PROBLEM TO SOLVE: Transcribe every record verbatim; no pictures.

PROVIDED RECORDS:
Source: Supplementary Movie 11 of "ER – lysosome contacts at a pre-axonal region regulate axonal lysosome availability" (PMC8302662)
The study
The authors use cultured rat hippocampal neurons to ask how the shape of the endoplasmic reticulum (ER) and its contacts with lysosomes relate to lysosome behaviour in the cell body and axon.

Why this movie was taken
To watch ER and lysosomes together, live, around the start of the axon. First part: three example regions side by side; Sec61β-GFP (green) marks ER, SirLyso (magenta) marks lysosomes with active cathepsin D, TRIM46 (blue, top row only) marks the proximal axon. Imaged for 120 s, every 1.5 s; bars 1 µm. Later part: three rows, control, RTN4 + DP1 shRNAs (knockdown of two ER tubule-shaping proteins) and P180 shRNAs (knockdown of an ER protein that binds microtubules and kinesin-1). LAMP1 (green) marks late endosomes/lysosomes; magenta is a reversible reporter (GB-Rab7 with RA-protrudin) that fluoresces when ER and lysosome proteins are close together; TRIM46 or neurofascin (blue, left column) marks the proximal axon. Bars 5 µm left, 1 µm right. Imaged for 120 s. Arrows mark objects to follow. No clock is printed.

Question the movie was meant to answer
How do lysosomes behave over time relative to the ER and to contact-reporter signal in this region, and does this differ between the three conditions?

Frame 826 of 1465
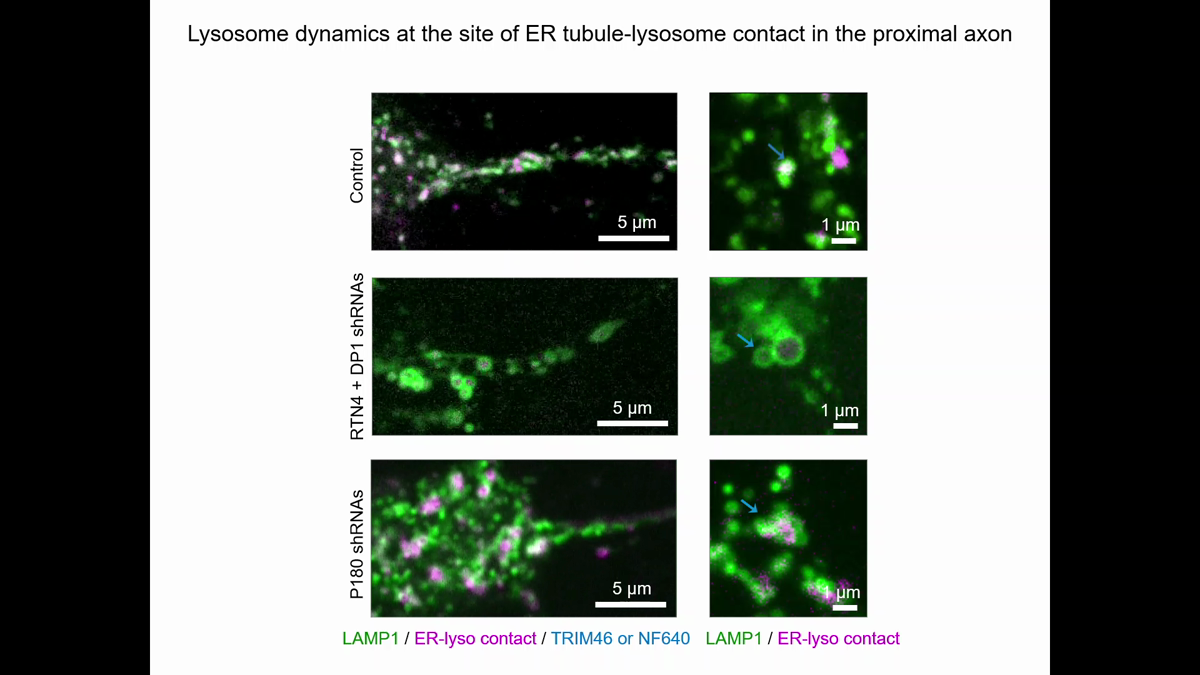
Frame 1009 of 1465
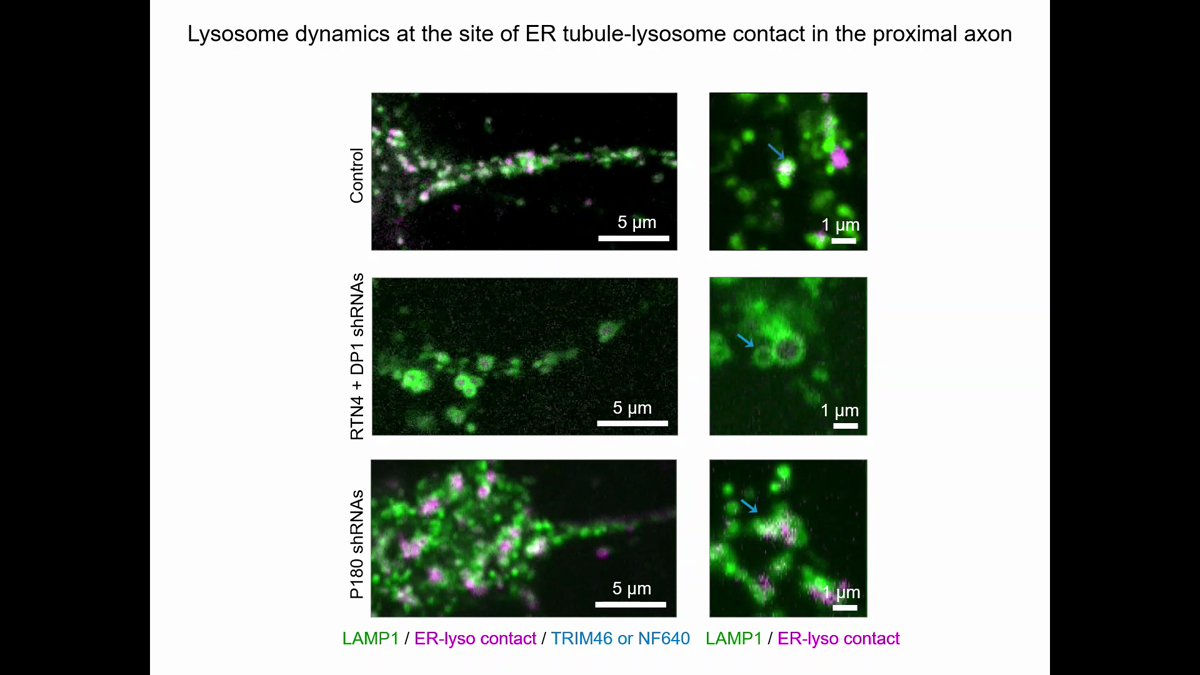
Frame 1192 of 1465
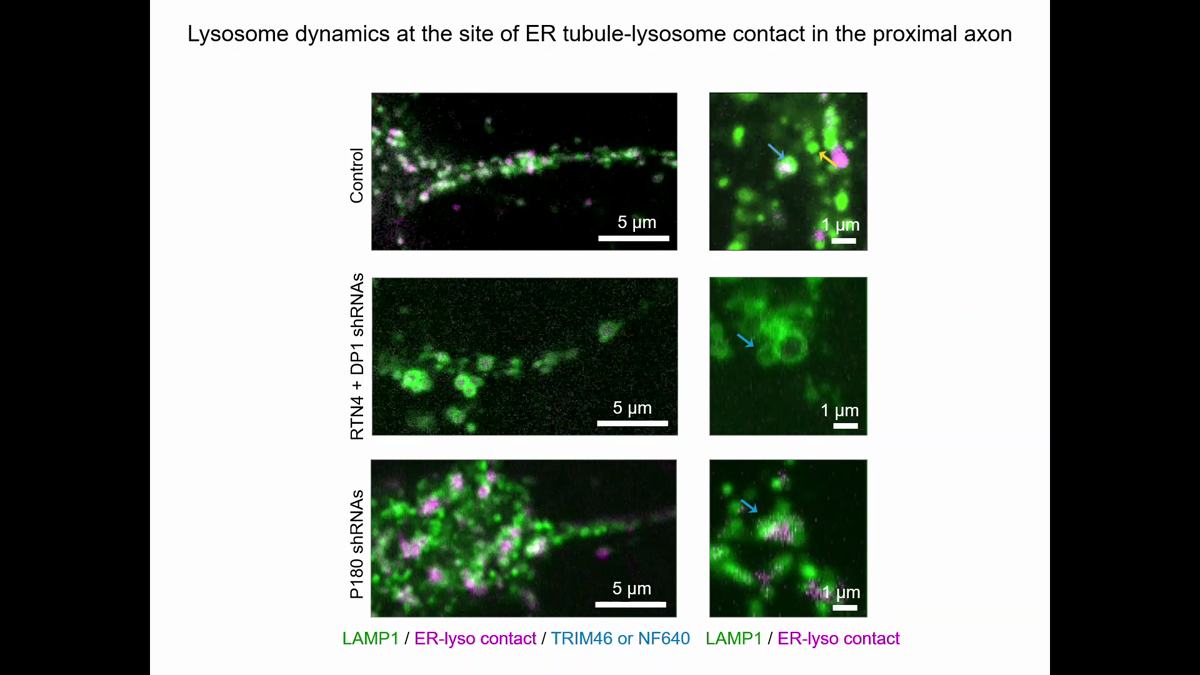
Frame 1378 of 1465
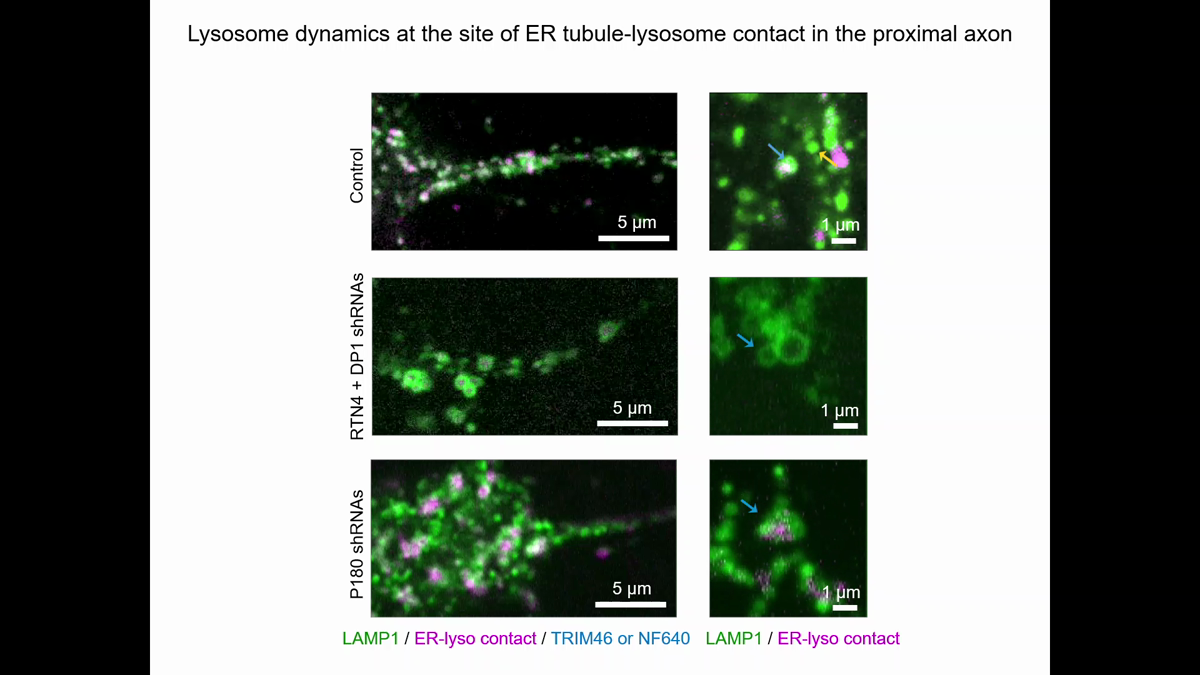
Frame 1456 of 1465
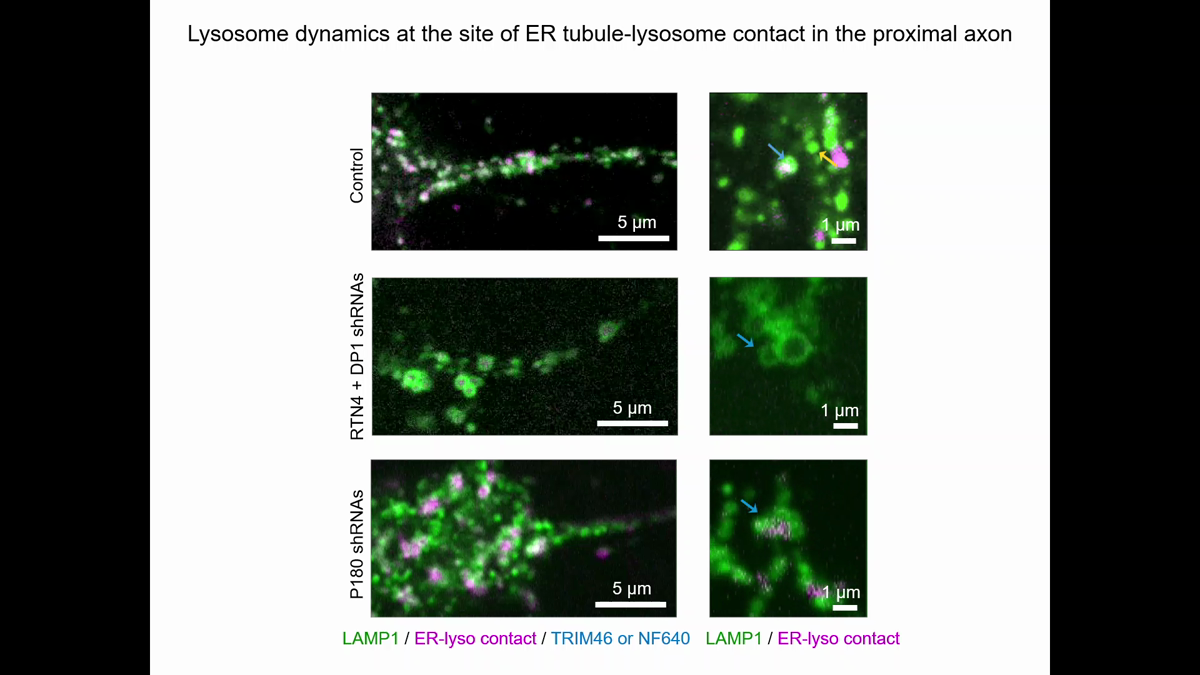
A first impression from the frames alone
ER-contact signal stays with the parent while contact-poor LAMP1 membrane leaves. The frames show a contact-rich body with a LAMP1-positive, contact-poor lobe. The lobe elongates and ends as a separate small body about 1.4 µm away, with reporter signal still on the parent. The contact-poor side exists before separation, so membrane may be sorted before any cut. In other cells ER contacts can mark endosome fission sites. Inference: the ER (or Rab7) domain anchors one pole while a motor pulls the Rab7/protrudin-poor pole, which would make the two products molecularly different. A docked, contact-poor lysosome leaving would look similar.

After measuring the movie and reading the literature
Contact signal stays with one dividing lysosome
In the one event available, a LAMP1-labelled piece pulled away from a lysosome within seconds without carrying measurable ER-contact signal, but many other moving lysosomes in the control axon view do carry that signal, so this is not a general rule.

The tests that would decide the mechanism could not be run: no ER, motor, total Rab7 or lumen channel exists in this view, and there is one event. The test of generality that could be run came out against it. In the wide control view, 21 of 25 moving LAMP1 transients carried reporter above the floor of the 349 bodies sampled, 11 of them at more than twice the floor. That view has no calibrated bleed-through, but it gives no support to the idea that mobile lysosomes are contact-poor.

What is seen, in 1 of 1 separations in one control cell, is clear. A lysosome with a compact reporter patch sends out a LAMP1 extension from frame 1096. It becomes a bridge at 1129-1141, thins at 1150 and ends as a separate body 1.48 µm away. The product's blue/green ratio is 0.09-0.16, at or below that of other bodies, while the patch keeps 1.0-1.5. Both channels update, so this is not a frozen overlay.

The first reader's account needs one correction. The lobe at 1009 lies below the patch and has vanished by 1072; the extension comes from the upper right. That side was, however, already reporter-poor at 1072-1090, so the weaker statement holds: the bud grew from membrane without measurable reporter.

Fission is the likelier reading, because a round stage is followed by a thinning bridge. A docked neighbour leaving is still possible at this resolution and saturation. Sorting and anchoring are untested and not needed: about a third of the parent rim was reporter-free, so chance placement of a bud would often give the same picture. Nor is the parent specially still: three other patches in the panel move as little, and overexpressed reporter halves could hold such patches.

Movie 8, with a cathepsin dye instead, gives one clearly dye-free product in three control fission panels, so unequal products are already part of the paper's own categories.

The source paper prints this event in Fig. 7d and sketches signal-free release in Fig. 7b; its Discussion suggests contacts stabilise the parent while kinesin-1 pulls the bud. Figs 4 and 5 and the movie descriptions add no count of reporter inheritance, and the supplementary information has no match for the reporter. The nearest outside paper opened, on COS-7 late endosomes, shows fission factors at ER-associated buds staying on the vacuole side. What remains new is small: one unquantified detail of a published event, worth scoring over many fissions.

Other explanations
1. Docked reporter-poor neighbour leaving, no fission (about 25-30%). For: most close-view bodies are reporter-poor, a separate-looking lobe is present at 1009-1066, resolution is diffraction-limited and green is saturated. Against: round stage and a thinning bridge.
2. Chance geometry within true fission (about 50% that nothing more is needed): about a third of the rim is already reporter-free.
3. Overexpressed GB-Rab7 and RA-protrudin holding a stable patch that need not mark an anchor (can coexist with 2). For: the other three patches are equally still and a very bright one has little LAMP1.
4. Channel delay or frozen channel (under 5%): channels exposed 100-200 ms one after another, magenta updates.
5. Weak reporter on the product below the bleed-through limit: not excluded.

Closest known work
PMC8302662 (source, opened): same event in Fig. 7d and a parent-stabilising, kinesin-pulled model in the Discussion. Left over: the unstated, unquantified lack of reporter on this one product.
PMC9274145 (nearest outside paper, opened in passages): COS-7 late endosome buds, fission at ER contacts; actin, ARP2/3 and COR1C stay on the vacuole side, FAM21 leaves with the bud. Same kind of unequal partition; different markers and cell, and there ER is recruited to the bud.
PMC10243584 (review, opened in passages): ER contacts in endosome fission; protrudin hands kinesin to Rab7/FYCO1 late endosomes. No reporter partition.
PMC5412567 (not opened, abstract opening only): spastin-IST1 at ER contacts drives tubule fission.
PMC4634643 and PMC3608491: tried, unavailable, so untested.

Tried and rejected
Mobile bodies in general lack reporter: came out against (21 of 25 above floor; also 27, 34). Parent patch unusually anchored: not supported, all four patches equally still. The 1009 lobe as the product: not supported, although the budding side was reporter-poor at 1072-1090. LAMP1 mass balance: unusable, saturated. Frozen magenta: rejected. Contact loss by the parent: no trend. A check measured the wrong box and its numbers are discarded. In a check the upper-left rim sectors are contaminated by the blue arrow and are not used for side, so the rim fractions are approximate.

WRITTEN ANSWER:
Source: Supplementary Movie 11 of "ER – lysosome contacts at a pre-axonal region regulate axonal lysosome availability" (PMC8302662)
The study
The authors use cultured rat hippocampal neurons to ask how the shape of the endoplasmic reticulum (ER) and its contacts with lysosomes relate to lysosome behaviour in the cell body and axon.

Why this movie was taken
To watch ER and lysosomes together, live, around the start of the axon. First part: three example regions side by side; Sec61β-GFP (green) marks ER, SirLyso (magenta) marks lysosomes with active cathepsin D, TRIM46 (blue, top row only) marks the proximal axon. Imaged for 120 s, every 1.5 s; bars 1 µm. Later part: three rows, control, RTN4 + DP1 shRNAs (knockdown of two ER tubule-shaping proteins) and P180 shRNAs (knockdown of an ER protein that binds microtubules and kinesin-1). LAMP1 (green) marks late endosomes/lysosomes; magenta is a reversible reporter (GB-Rab7 with RA-protrudin) that fluoresces when ER and lysosome proteins are close together; TRIM46 or neurofascin (blue, left column) marks the proximal axon. Bars 5 µm left, 1 µm right. Imaged for 120 s. Arrows mark objects to follow. No clock is printed.

Question the movie was meant to answer
How do lysosomes behave over time relative to the ER and to contact-reporter signal in this region, and does this differ between the three conditions?

Frame 826 of 1465
Frame 1009 of 1465
Frame 1192 of 1465
Frame 1378 of 1465
Frame 1456 of 1465
A first impression from the frames alone
ER-contact signal stays with the parent while contact-poor LAMP1 membrane leaves. The frames show a contact-rich body with a LAMP1-positive, contact-poor lobe. The lobe elongates and ends as a separate small body about 1.4 µm away, with reporter signal still on the parent. The contact-poor side exists before separation, so membrane may be sorted before any cut. In other cells ER contacts can mark endosome fission sites. Inference: the ER (or Rab7) domain anchors one pole while a motor pulls the Rab7/protrudin-poor pole, which would make the two products molecularly different. A docked, contact-poor lysosome leaving would look similar.

After measuring the movie and reading the literature
Contact signal stays with one dividing lysosome
In the one event available, a LAMP1-labelled piece pulled away from a lysosome within seconds without carrying measurable ER-contact signal, but many other moving lysosomes in the control axon view do carry that signal, so this is not a general rule.

The tests that would decide the mechanism could not be run: no ER, motor, total Rab7 or lumen channel exists in this view, and there is one event. The test of generality that could be run came out against it. In the wide control view, 21 of 25 moving LAMP1 transients carried reporter above the floor of the 349 bodies sampled, 11 of them at more than twice the floor. That view has no calibrated bleed-through, but it gives no support to the idea that mobile lysosomes are contact-poor.

What is seen, in 1 of 1 separations in one control cell, is clear. A lysosome with a compact reporter patch sends out a LAMP1 extension from frame 1096. It becomes a bridge at 1129-1141, thins at 1150 and ends as a separate body 1.48 µm away. The product's blue/green ratio is 0.09-0.16, at or below that of other bodies, while the patch keeps 1.0-1.5. Both channels update, so this is not a frozen overlay.

The first reader's account needs one correction. The lobe at 1009 lies below the patch and has vanished by 1072; the extension comes from the upper right. That side was, however, already reporter-poor at 1072-1090, so the weaker statement holds: the bud grew from membrane without measurable reporter.

Fission is the likelier reading, because a round stage is followed by a thinning bridge. A docked neighbour leaving is still possible at this resolution and saturation. Sorting and anchoring are untested and not needed: about a third of the parent rim was reporter-free, so chance placement of a bud would often give the same picture. Nor is the parent specially still: three other patches in the panel move as little, and overexpressed reporter halves could hold such patches.

Movie 8, with a cathepsin dye instead, gives one clearly dye-free product in three control fission panels, so unequal products are already part of the paper's own categories.

The source paper prints this event in Fig. 7d and sketches signal-free release in Fig. 7b; its Discussion suggests contacts stabilise the parent while kinesin-1 pulls the bud. Figs 4 and 5 and the movie descriptions add no count of reporter inheritance, and the supplementary information has no match for the reporter. The nearest outside paper opened, on COS-7 late endosomes, shows fission factors at ER-associated buds staying on the vacuole side. What remains new is small: one unquantified detail of a published event, worth scoring over many fissions.

Other explanations
1. Docked reporter-poor neighbour leaving, no fission (about 25-30%). For: most close-view bodies are reporter-poor, a separate-looking lobe is present at 1009-1066, resolution is diffraction-limited and green is saturated. Against: round stage and a thinning bridge.
2. Chance geometry within true fission (about 50% that nothing more is needed): about a third of the rim is already reporter-free.
3. Overexpressed GB-Rab7 and RA-protrudin holding a stable patch that need not mark an anchor (can coexist with 2). For: the other three patches are equally still and a very bright one has little LAMP1.
4. Channel delay or frozen channel (under 5%): channels exposed 100-200 ms one after another, magenta updates.
5. Weak reporter on the product below the bleed-through limit: not excluded.

Closest known work
PMC8302662 (source, opened): same event in Fig. 7d and a parent-stabilising, kinesin-pulled model in the Discussion. Left over: the unstated, unquantified lack of reporter on this one product.
PMC9274145 (nearest outside paper, opened in passages): COS-7 late endosome buds, fission at ER contacts; actin, ARP2/3 and COR1C stay on the vacuole side, FAM21 leaves with the bud. Same kind of unequal partition; different markers and cell, and there ER is recruited to the bud.
PMC10243584 (review, opened in passages): ER contacts in endosome fission; protrudin hands kinesin to Rab7/FYCO1 late endosomes. No reporter partition.
PMC5412567 (not opened, abstract opening only): spastin-IST1 at ER contacts drives tubule fission.
PMC4634643 and PMC3608491: tried, unavailable, so untested.

Tried and rejected
Mobile bodies in general lack reporter: came out against (21 of 25 above floor; also 27, 34). Parent patch unusually anchored: not supported, all four patches equally still. The 1009 lobe as the product: not supported, although the budding side was reporter-poor at 1072-1090. LAMP1 mass balance: unusable, saturated. Frozen magenta: rejected. Contact loss by the parent: no trend. A check measured the wrong box and its numbers are discarded. In a check the upper-left rim sectors are contaminated by the blue arrow and are not used for side, so the rim fractions are approximate.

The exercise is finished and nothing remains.